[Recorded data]

========

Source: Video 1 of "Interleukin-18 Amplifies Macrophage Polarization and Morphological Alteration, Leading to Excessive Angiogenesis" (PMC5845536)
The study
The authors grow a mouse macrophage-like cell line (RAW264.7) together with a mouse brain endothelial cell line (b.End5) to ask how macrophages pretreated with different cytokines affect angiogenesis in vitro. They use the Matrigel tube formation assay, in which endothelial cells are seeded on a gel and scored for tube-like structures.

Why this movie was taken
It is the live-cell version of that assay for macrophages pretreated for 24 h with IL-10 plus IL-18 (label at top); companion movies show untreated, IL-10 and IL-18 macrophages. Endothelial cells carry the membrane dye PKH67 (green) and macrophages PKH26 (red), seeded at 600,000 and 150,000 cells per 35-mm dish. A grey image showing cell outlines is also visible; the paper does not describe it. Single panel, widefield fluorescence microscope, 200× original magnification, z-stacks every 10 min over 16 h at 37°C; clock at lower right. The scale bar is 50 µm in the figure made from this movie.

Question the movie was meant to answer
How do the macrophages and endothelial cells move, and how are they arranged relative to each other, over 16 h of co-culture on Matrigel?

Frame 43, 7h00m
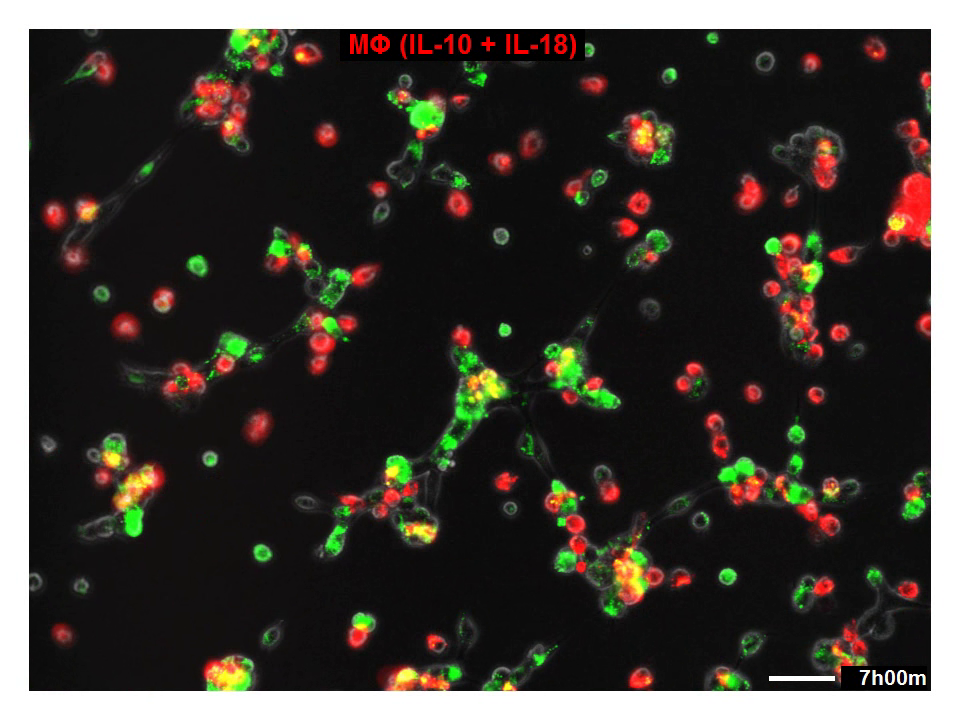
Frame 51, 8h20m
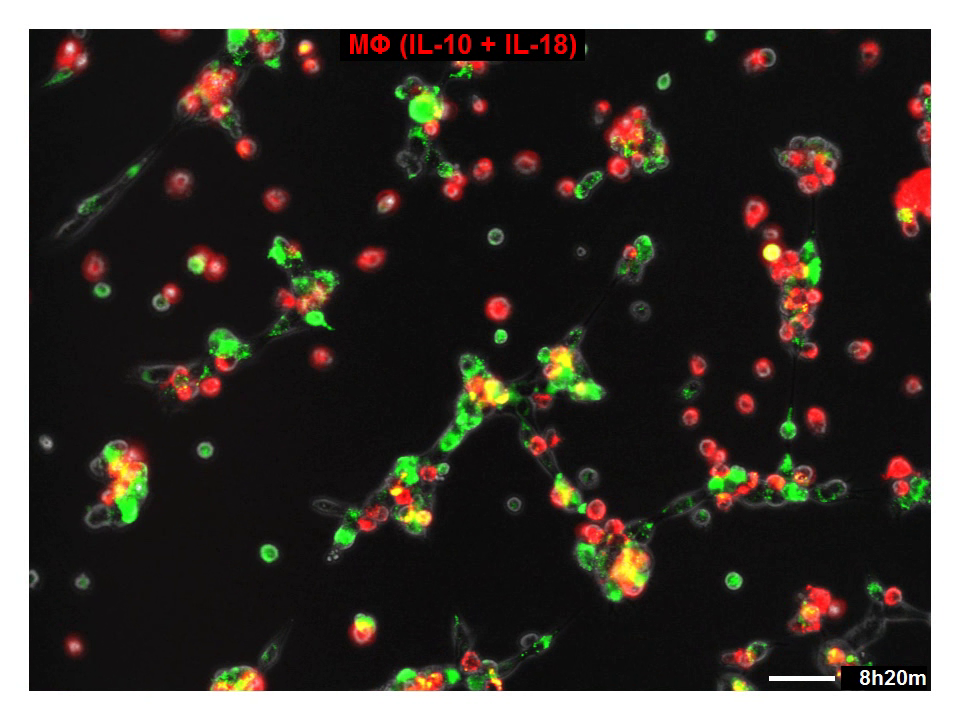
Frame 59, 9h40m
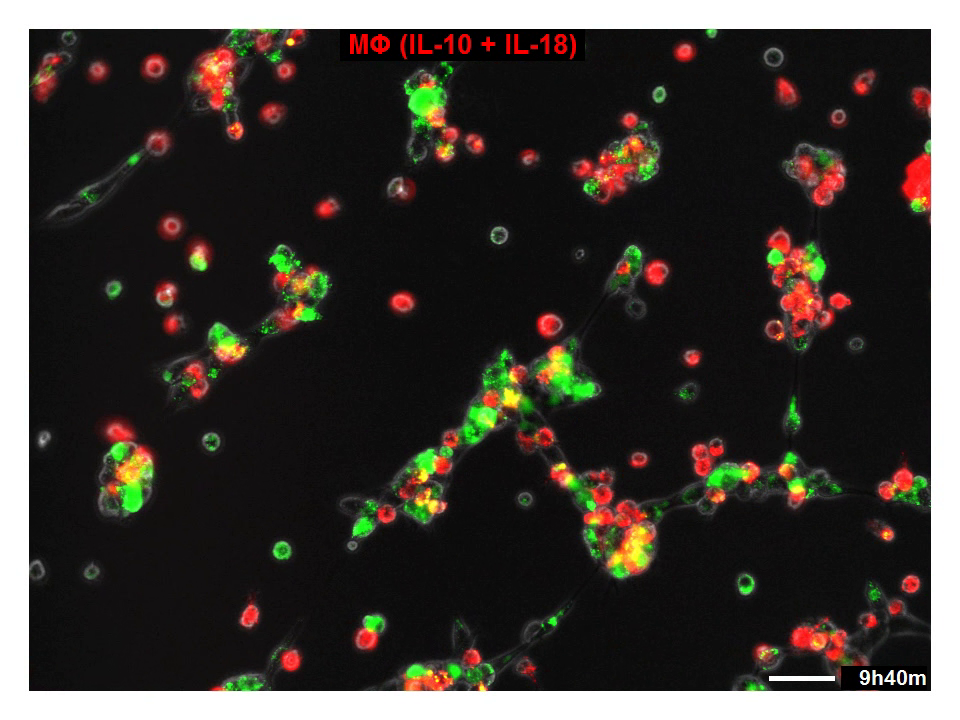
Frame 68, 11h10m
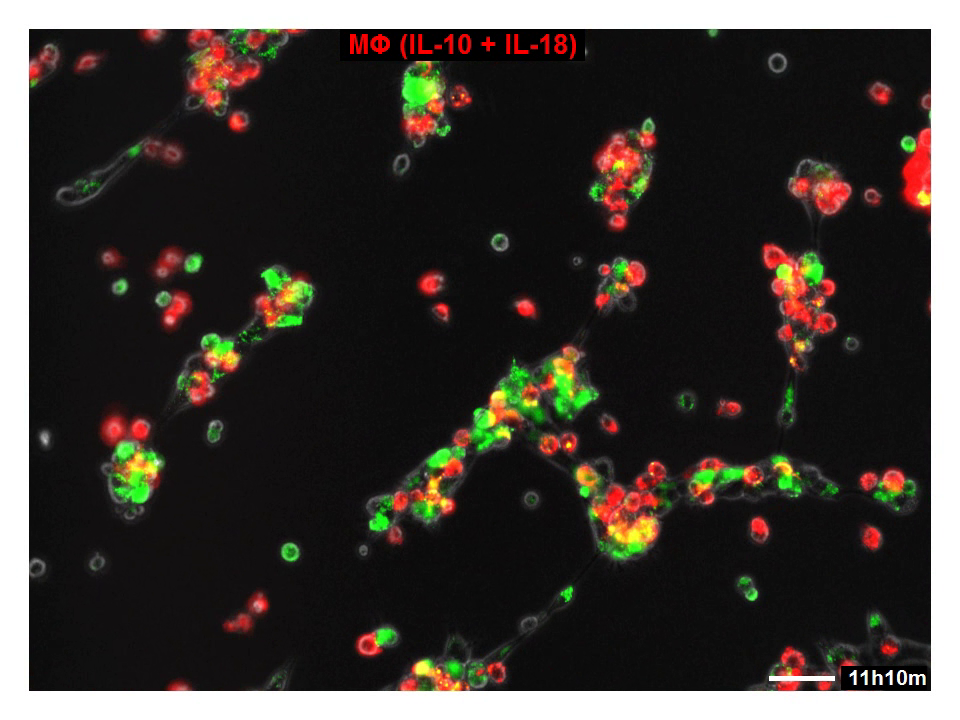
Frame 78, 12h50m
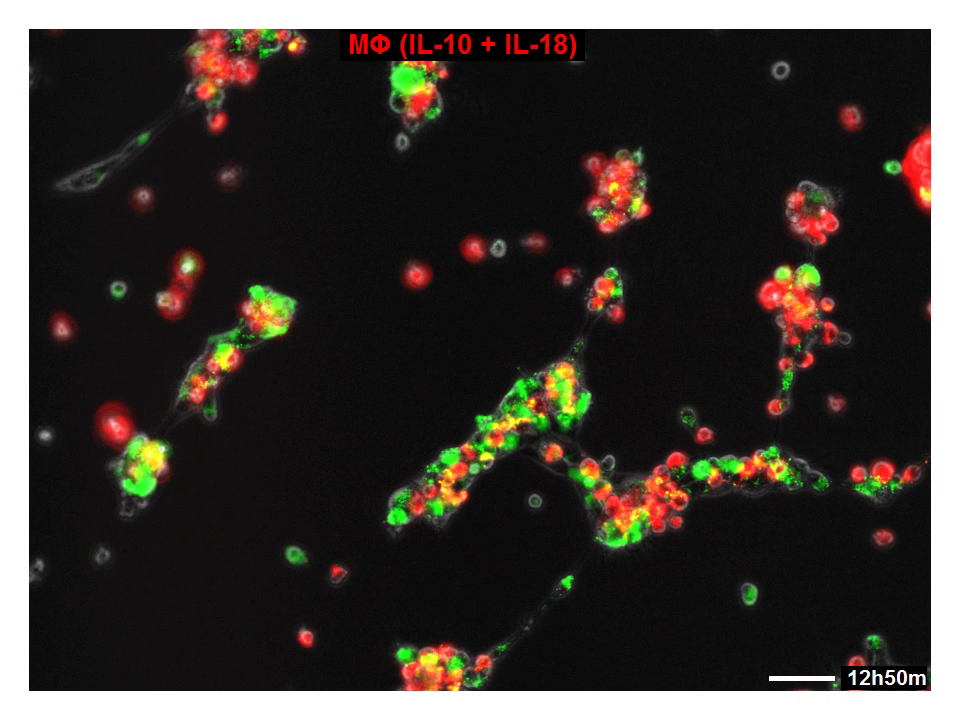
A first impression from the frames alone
Fine lines visible by about 7–8 h forecast which structures are joined at 16 h. Seen: hair-thin lines span three largely cell-free gaps by about 6h50m–8h20m. Each gap later shortens, tapers or gains cells along the same line, and by 16h00m each pair is joined or nearly so. Inference: the lines may be taut gel, or thin processes, that set the later network layout, with cells filling a scaffold already laid out. Known: endothelial traction can align matrix and guide later extension. The possible novelty is that topology may be fixed about 8 h before cells fill it, in a co-culture where macrophages also use the lines. Three lines in one field is a small sample.

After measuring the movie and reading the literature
Thin endothelial threads precede the joining of clumps
Hair-thin threads, apparently grown by endothelial cells, link neighbouring clumps by about 8 hours, and in a small partly blinded count 10 of 11 threaded gaps were joined at 16 hours against 20 of 47 thread-free gaps, so threads favour joining but are neither needed for it nor a guarantee of it.

Two tests that would settle cause, cutting single threads and imaging labelled gel with a membrane marker, cannot be done from movies. What follows is timing and association.

Endothelial cells on soft gel reach out, touch and pull themselves into cords. The first reader saw hair-thin lines across three gaps by 7-8 h. All three are real: dark cores 5-9 grey levels deep in frames 51-59, against 0.4-2.5 in cell-free strips. Two were still free-ended at 6h50m and spanned only at about 7h50m-8h20m; the third spanned from about 6h10m. By 16 h two gaps had shrunk to 1 px and one to 15 px.

All three lines begin at tips of green endothelial cells and lengthen into empty space, so they are probably thin cell processes. This is inferred: the thinnest stretch has no measurable green, and electron micrographs show gel ridges as well.

The 'scaffold later filled' picture fits only one of three, where cells move along the line. The others shorten as bodies approach; one cluster travelled 87 px.

Do threads forecast joining? I scored 72 gaps from all four movies in shuffled, unlabelled crops before looking up outcomes. Threaded gaps were joined at 16 h in 10 of 11, thread-free gaps in 20 of 47, with the same direction for short and long gaps. Three things speak against a strong claim. Many thread-free gaps joined, including a neighbour closing from 55 to 1 px. In the main movie alone the count is 1/2 against 7/9. An IL-10 thread outside the sample stayed bare for 8 h. The scorer had seen the final frames, and gaps share clusters, so p = 0.025 is optimistic. Earlier automated detectors missed the named lines and are not relied on.

Threads occur with untreated, IL-10 and IL-18 macrophages too, so the combined pretreatment is not required.

The source paper shows such bridges in Figure 3B and presents the four movies in Figures 3A and S7 without scoring threads. The nearest opened paper, PMC4133044, describes strain lines bridging a gap that cells then follow; PMC6327038 shows traction-condensed matrix beneath networks on Matrigel.

What is new is only a small per-thread count in co-culture. A spanning thread is already a link, so forecasting from it is partly circular.

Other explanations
1. Gel strands laid first and used as tracks (about 20% as main identity). For: SEM gel ridges; published Matrigel condensation; no dye in the thinnest part. Against: free-ended growth from cell tips. Not separable without labelled matrix.
2. Threads add nothing beyond distance; neighbours join by general compaction (about 30%). For: thread-free gap 55 to 1 px; 20/47 thread-free gaps join; main movie 1/2 vs 7/9. Against: 10/11 vs 20/47, same direction in both length classes. Small, dependent sample.
3. Retraction fibres left behind by separating cells (about 5%). Against: forward growth into empty space in A, B, C.
4. Macrophage processes (<5%) for the three named lines. Source tips are green; red cells join B later.
5. Drift, display or focus artefact (<3%). Lines exceed clean null strips and persist for tens of frames; a lone cell stays within about 14 px, though late positions may include another cell.

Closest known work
Nearest: PMC4133044 (opened): simulated stretch lines bridge a gap, cells follow them, with bovine endothelial time-lapse said to resemble this; other connections break. Same: line first, then joining. Differs: lines are simulated strain; no Matrigel; no macrophages; no per-line score in the passages read.
PMC6327038 (opened): traction condenses matrix under networks on Matrigel; on synthetic fibres most connections form in the first 4 h; aligned fibres may guide extension. Differs: human cells, no macrophages, no per-line forecast in the passages read.
PMC9600603 (opened): endothelial clusters on Matrigel joined by highly strained tubes. No forecast.
PMC1871009 (Vernon and Sage 1995): not available; known only as cited in PMC4133044 for matrix ribbons radiating from endothelial cells.
PMC5845536 (source, opened): shows such bridges but no count.
Left as new: only the per-thread count against outcome in co-culture, 10/11 vs 20/47, which is small.

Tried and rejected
Three automated censuses. A check: paths followed cell edges and existing cords, rejected. A check: failed positive controls A and B (0.25, 0.24), rejected; its counts were line 2/3, intermediate 13/13, no line 48/132. A check: scored A 3.15 (cut-off 3.78) and B 0, and left out C, so also insensitive; counts 16/19 vs 54/145 joined (25-60 px: 13/13 vs 20/34; 60-95 px: 3/6 vs 21/55). Its three 'line but not joined' cases, viewed in a check, were two continuous cords misscored and one true bare thread.
Replaced by the partly blinded eye count. Its limits: one scorer who had already seen the final frames; crop identity could be guessed; outcome by automatic tracking with known errors; 'joined' includes joining through other parts of the network; gaps share clusters. Line A was forced in as a control and is the one thread miss (15 px apart at 16h); without it 10/10, and with the bare IL-10 thread added 10/12. B and C fell outside the length range of that count.
Drift was checked and rejected as the cause. B at frame 48 and some C null strips were contaminated by cells.

========

▸ **Exercise details**
Exact copies of the entries above are needed, without their pictures.

▸ **Task answer**
Source: Video 1 of "Interleukin-18 Amplifies Macrophage Polarization and Morphological Alteration, Leading to Excessive Angiogenesis" (PMC5845536)
The study
The authors grow a mouse macrophage-like cell line (RAW264.7) together with a mouse brain endothelial cell line (b.End5) to ask how macrophages pretreated with different cytokines affect angiogenesis in vitro. They use the Matrigel tube formation assay, in which endothelial cells are seeded on a gel and scored for tube-like structures.

Why this movie was taken
It is the live-cell version of that assay for macrophages pretreated for 24 h with IL-10 plus IL-18 (label at top); companion movies show untreated, IL-10 and IL-18 macrophages. Endothelial cells carry the membrane dye PKH67 (green) and macrophages PKH26 (red), seeded at 600,000 and 150,000 cells per 35-mm dish. A grey image showing cell outlines is also visible; the paper does not describe it. Single panel, widefield fluorescence microscope, 200× original magnification, z-stacks every 10 min over 16 h at 37°C; clock at lower right. The scale bar is 50 µm in the figure made from this movie.

Question the movie was meant to answer
How do the macrophages and endothelial cells move, and how are they arranged relative to each other, over 16 h of co-culture on Matrigel?

Frame 43, 7h00m
Frame 51, 8h20m
Frame 59, 9h40m
Frame 68, 11h10m
Frame 78, 12h50m
A first impression from the frames alone
Fine lines visible by about 7–8 h forecast which structures are joined at 16 h. Seen: hair-thin lines span three largely cell-free gaps by about 6h50m–8h20m. Each gap later shortens, tapers or gains cells along the same line, and by 16h00m each pair is joined or nearly so. Inference: the lines may be taut gel, or thin processes, that set the later network layout, with cells filling a scaffold already laid out. Known: endothelial traction can align matrix and guide later extension. The possible novelty is that topology may be fixed about 8 h before cells fill it, in a co-culture where macrophages also use the lines. Three lines in one field is a small sample.

After measuring the movie and reading the literature
Thin endothelial threads precede the joining of clumps
Hair-thin threads, apparently grown by endothelial cells, link neighbouring clumps by about 8 hours, and in a small partly blinded count 10 of 11 threaded gaps were joined at 16 hours against 20 of 47 thread-free gaps, so threads favour joining but are neither needed for it nor a guarantee of it.

Two tests that would settle cause, cutting single threads and imaging labelled gel with a membrane marker, cannot be done from movies. What follows is timing and association.

Endothelial cells on soft gel reach out, touch and pull themselves into cords. The first reader saw hair-thin lines across three gaps by 7-8 h. All three are real: dark cores 5-9 grey levels deep in frames 51-59, against 0.4-2.5 in cell-free strips. Two were still free-ended at 6h50m and spanned only at about 7h50m-8h20m; the third spanned from about 6h10m. By 16 h two gaps had shrunk to 1 px and one to 15 px.

All three lines begin at tips of green endothelial cells and lengthen into empty space, so they are probably thin cell processes. This is inferred: the thinnest stretch has no measurable green, and electron micrographs show gel ridges as well.

The 'scaffold later filled' picture fits only one of three, where cells move along the line. The others shorten as bodies approach; one cluster travelled 87 px.

Do threads forecast joining? I scored 72 gaps from all four movies in shuffled, unlabelled crops before looking up outcomes. Threaded gaps were joined at 16 h in 10 of 11, thread-free gaps in 20 of 47, with the same direction for short and long gaps. Three things speak against a strong claim. Many thread-free gaps joined, including a neighbour closing from 55 to 1 px. In the main movie alone the count is 1/2 against 7/9. An IL-10 thread outside the sample stayed bare for 8 h. The scorer had seen the final frames, and gaps share clusters, so p = 0.025 is optimistic. Earlier automated detectors missed the named lines and are not relied on.

Threads occur with untreated, IL-10 and IL-18 macrophages too, so the combined pretreatment is not required.

The source paper shows such bridges in Figure 3B and presents the four movies in Figures 3A and S7 without scoring threads. The nearest opened paper, PMC4133044, describes strain lines bridging a gap that cells then follow; PMC6327038 shows traction-condensed matrix beneath networks on Matrigel.

What is new is only a small per-thread count in co-culture. A spanning thread is already a link, so forecasting from it is partly circular.

Other explanations
1. Gel strands laid first and used as tracks (about 20% as main identity). For: SEM gel ridges; published Matrigel condensation; no dye in the thinnest part. Against: free-ended growth from cell tips. Not separable without labelled matrix.
2. Threads add nothing beyond distance; neighbours join by general compaction (about 30%). For: thread-free gap 55 to 1 px; 20/47 thread-free gaps join; main movie 1/2 vs 7/9. Against: 10/11 vs 20/47, same direction in both length classes. Small, dependent sample.
3. Retraction fibres left behind by separating cells (about 5%). Against: forward growth into empty space in A, B, C.
4. Macrophage processes (<5%) for the three named lines. Source tips are green; red cells join B later.
5. Drift, display or focus artefact (<3%). Lines exceed clean null strips and persist for tens of frames; a lone cell stays within about 14 px, though late positions may include another cell.

Closest known work
Nearest: PMC4133044 (opened): simulated stretch lines bridge a gap, cells follow them, with bovine endothelial time-lapse said to resemble this; other connections break. Same: line first, then joining. Differs: lines are simulated strain; no Matrigel; no macrophages; no per-line score in the passages read.
PMC6327038 (opened): traction condenses matrix under networks on Matrigel; on synthetic fibres most connections form in the first 4 h; aligned fibres may guide extension. Differs: human cells, no macrophages, no per-line forecast in the passages read.
PMC9600603 (opened): endothelial clusters on Matrigel joined by highly strained tubes. No forecast.
PMC1871009 (Vernon and Sage 1995): not available; known only as cited in PMC4133044 for matrix ribbons radiating from endothelial cells.
PMC5845536 (source, opened): shows such bridges but no count.
Left as new: only the per-thread count against outcome in co-culture, 10/11 vs 20/47, which is small.

Tried and rejected
Three automated censuses. A check: paths followed cell edges and existing cords, rejected. A check: failed positive controls A and B (0.25, 0.24), rejected; its counts were line 2/3, intermediate 13/13, no line 48/132. A check: scored A 3.15 (cut-off 3.78) and B 0, and left out C, so also insensitive; counts 16/19 vs 54/145 joined (25-60 px: 13/13 vs 20/34; 60-95 px: 3/6 vs 21/55). Its three 'line but not joined' cases, viewed in a check, were two continuous cords misscored and one true bare thread.
Replaced by the partly blinded eye count. Its limits: one scorer who had already seen the final frames; crop identity could be guessed; outcome by automatic tracking with known errors; 'joined' includes joining through other parts of the network; gaps share clusters. Line A was forced in as a control and is the one thread miss (15 px apart at 16h); without it 10/10, and with the bare IL-10 thread added 10/12. B and C fell outside the length range of that count.
Drift was checked and rejected as the cause. B at frame 48 and some C null strips were contaminated by cells.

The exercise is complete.